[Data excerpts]
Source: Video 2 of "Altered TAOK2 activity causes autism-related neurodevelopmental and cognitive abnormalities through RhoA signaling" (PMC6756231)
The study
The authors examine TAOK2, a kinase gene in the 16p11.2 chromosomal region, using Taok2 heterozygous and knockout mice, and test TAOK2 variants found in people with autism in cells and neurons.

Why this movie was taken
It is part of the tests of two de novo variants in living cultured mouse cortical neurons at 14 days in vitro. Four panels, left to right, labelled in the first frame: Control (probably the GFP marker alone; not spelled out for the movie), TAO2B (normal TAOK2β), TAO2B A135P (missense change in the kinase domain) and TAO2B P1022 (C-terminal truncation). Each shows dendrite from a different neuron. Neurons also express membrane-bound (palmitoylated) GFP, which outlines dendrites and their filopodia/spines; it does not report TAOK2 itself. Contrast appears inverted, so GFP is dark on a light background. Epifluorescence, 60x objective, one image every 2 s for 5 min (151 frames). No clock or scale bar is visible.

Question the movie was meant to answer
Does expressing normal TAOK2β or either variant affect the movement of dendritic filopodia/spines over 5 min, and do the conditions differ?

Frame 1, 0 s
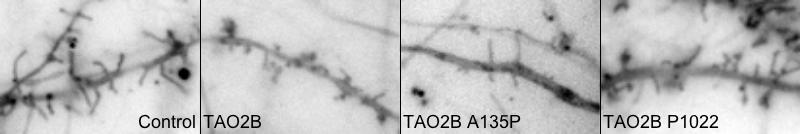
These cortical neurons, at 14 days in vitro, are at the stage when dendrites are still sampling for partners. Actin polymerising inside thin filopodia pushes their membrane out, while retrograde flow and contraction pull it back. Contact with an axon can stabilise some protrusions, which shorten and gain a head as they become spines. TAOK2 is a MAP3K-family kinase that activates JNK and p38 pathways, and in other work it phosphorylates Septin7 to support spine maturation. The movie asks whether extra normal TAOK2β, a kinase-domain variant (A135P, probably impairing catalysis) or a C-terminal truncation (P1022) alters protrusion movement over minutes.

Palmitoylated GFP shows a mixed, immature population at the start. The control dendrite carries many long, thin, sometimes bent protrusions. The TAO2B dendrite bears mostly short, stubby ones. The A135P shaft is comparatively bare, with a few slender protrusions, some extending toward a neighbouring thin neurite. The P1022 dendrite has both thin processes and spine-like ones, including, in the close-up, a bulbous head on a short neck. Shape alone cannot reveal whether that head is synaptic. With one dendrite per condition, these differences may be cell-to-cell variation, and a still frame says nothing yet about motility.

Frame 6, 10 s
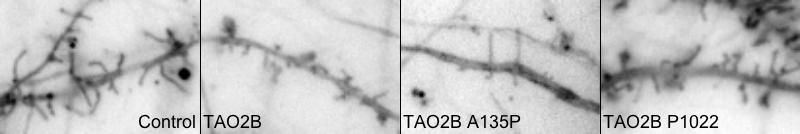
Filopodia on the control and A135P dendrites are already growing in these first 10 s. On A135P, one of the two long processes starts with its tip short of the neighbouring neurite and closes roughly half of the remaining gap, while its base and its partner stay put. On the control, the arched filopodium's free end creeps forward and one arm of a small forked protrusion begins to lengthen. Actin assembly at these tips probably outpaces retrograde flow. The short protrusion under the A135P shaft instead bends, its tip curling to the opposite side by 6-10 s. TAO2B and P1022 protrusions mostly keep their outlines, although the whole P1022 field begins a slow slide that is not protrusion movement.

Inside the A135P shaft, palmitoyl-GFP-rich patches shift along its length within seconds. Palmitoylated GFP can also label internal membranes, so these are probably endosomes or other carriers on microtubules. The swelling looks less compact too, but this whole panel lightens over the same seconds, so its loosening is uncertain. Such trafficking is ordinary in dendrites and cannot be attributed to the variant from one cell.

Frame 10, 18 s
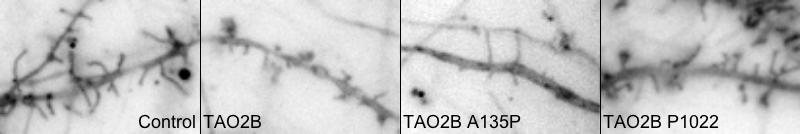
The growing A135P process now reaches the neighbouring neurite and begins to lean. Its tip comes up to the neurite by about 16-18 s and, from 14 s, slides sideways while its base stays put. The other long process barely moves, so a shift of the whole dendrite is unlikely. The newcomer's tip may be sliding along the neurite or passing above or below it; contact cannot be confirmed here. The hooked protrusion under the shaft meanwhile straightens, its curled tip at 10 s becoming a short stub pointing straight out by 18 s. In other cortical neurons, actin assembly at dendritic filopodial tips is restrained by myosin-II at the base (PMC9998662), and a changing balance of the two could both lengthen and bend these processes.

GFP-rich patches inside this shaft keep regrouping within seconds, which fits continued carrier traffic.

Control filopodia move too: one arm of the forked protrusion keeps lengthening and the arched filopodium advances a little further. TAO2B and P1022 protrusions largely hold their shape. Growth on both control and A135P gives no sign of a variant effect.

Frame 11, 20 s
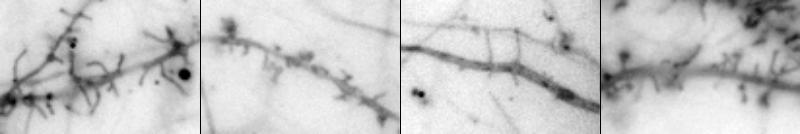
The protrusions on all four dendrites essentially hold still over these 2 s, so actin assembly at their tips and rearward flow probably stay near balance, or change too slowly to see in one interval. On the P1022 dendrite, the slender filopodium and the broader, forked protrusion beside it keep their bases, lengths and tip positions. The GFP-rich spot near the fork also stays in place. The gap between the fork's arms looks slightly filled in, but without any tip displacement this could be a small focus change rather than membrane spreading.

On the A135P dendrite, the two long processes still span to the neighbouring neurite, and the short stub below the shaft keeps its new, straightened shape. The earlier swinging therefore shows no clear continuation here, which fits filopodial movement in short bouts with pauses. Two quiet seconds cannot rank the conditions by motility.

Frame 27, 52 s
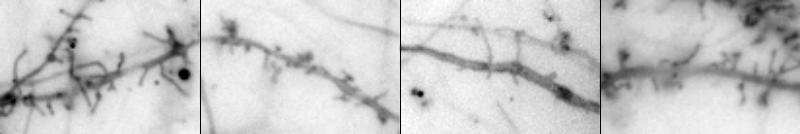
The control filopodia are growing and withdrawing side by side. The arched filopodium drives its free end toward the neighbouring upright process, mostly before about 36 s, nearly closing the gap by 46-52 s. Actin assembly at the tip probably outran retrograde flow, then came closer to balance; the images cannot show whether the two membranes touch. The lengthened arm of the forked protrusion withdraws over the same time, and a slender filopodium beside the GFP-dense cluster shortens by about 32 s, so each protrusion is controlled on its own.

In a nearby control neurite, a compact palmitoyl-GFP-rich spot stays beside a filopodium's base until about 30 s, then moves along the neurite away from it, fastest around 36-46 s. The filopodium stays behind, so the spot is probably a membrane carrier or travelling varicosity.

On A135P, the long process that had just reached the neurite bends further and by about 32-36 s extends past it, so meeting the neurite did not stop its growth; its partner stays upright. TAO2B and P1022 protrusions change less. Active control filopodia argue against assigning motility to A135P alone.

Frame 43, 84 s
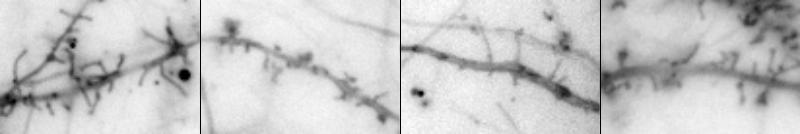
The control dendrite now starts its longest extension while other filopodia nearby withdraw. From about 60 s a thin process grows out of the short, GFP-dense protrusion at the dense junction further along the dendrite, advancing steadily to 84 s. Over the same seconds the arched filopodium begins to draw back from the upright process, and the slender filopodium beside the GFP-dense cluster loses about half its length, mostly between 62 and 74 s. Bases stay put, so the actin balance has probably tipped toward assembly at one tip and toward rearward flow at the others. The arched filopodium's close approach therefore gave no lasting stop.

The GFP-rich spot that had travelled along the control neurite turns back at about 55 s. Reversal fits a carrier or varicosity moving on mixed-polarity microtubules better than a growing tip.

On A135P, the stubby protrusion by the shaft swelling lengthens into a thin filopodium, while the long bending process largely holds its tilt. GFP-rich patches keep moving along this shaft. TAO2B and P1022 protrusions mostly keep their lengths, and control and A135P remain unseparated.

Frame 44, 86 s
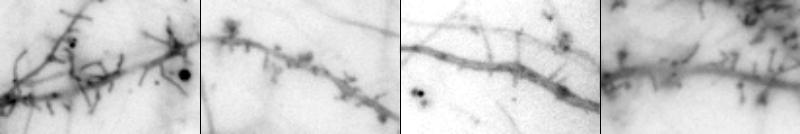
A thin filopodium beside the A135P shaft swelling, probably the one that had been lengthening, now swings on its base. It leans visibly further over toward the shaft within 2 s, while its root, the swelling and the short protrusion next to it stay in place, so the dendrite itself has not shifted. Its faint far end makes any length change uncertain. Polymerisation at the tip alone would not tilt the whole process, so myosin-driven pulling or rotation of the actin bundle at its base is more likely, with passive thermal swaying also possible. Such swinging could let one filopodium sweep a wider area for partners without growing.

Palmitoyl-GFP-rich patches in the nearby shaft look less distinct, which may be carriers moving on, but this panel also brightens overall, so dispersal is uncertain. Control, TAO2B and P1022 protrusions essentially hold still, and one swing cannot be attributed to the variant.

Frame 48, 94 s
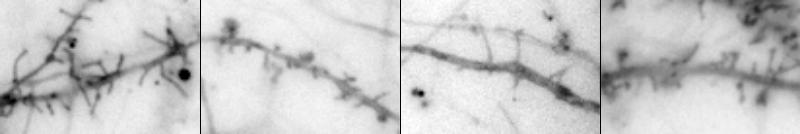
Two neighbouring filopodia beside the A135P shaft swelling come together. At 86-88 s they run nearly parallel. By 90 s the shorter one reaches further out and the longer one leans over toward it. At 92 s the shorter one has steepened and its tip meets the longer one partway along. By 94 s they share a single outer stretch above two separate roots, with a small gap between them. Tip assembly in the shorter filopodium and continued swinging of the longer one, from the same lean seen at 86 s, probably both contribute. In other neurons, filopodia that meet can adhere briefly or zip together, but in widefield these two may simply cross at different depths. If they stay joined as they move, adhesion becomes more likely.

Inside the shaft, palmitoyl-GFP-rich material gathers along one edge just beyond the swelling from about 90 s, while the swelling stays dense, consistent with carriers moving past it or out of it. TAO2B is no longer still: below its shaft, near a pair of rounded protrusions, a short protrusion pushes out between about 86 and 94 s. Normal TAOK2β therefore does not prevent fresh outgrowth. Control and P1022 protrusions change little over these 8 s.

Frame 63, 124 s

(Exercise instructions)
Could you find every line in the records above that contains the word "autism" and copy it?

(Task answer)
Source: Video 2 of "Altered TAOK2 activity causes autism-related neurodevelopmental and cognitive abnormalities through RhoA signaling" (PMC6756231)
The authors examine TAOK2, a kinase gene in the 16p11.2 chromosomal region, using Taok2 heterozygous and knockout mice, and test TAOK2 variants found in people with autism in cells and neurons.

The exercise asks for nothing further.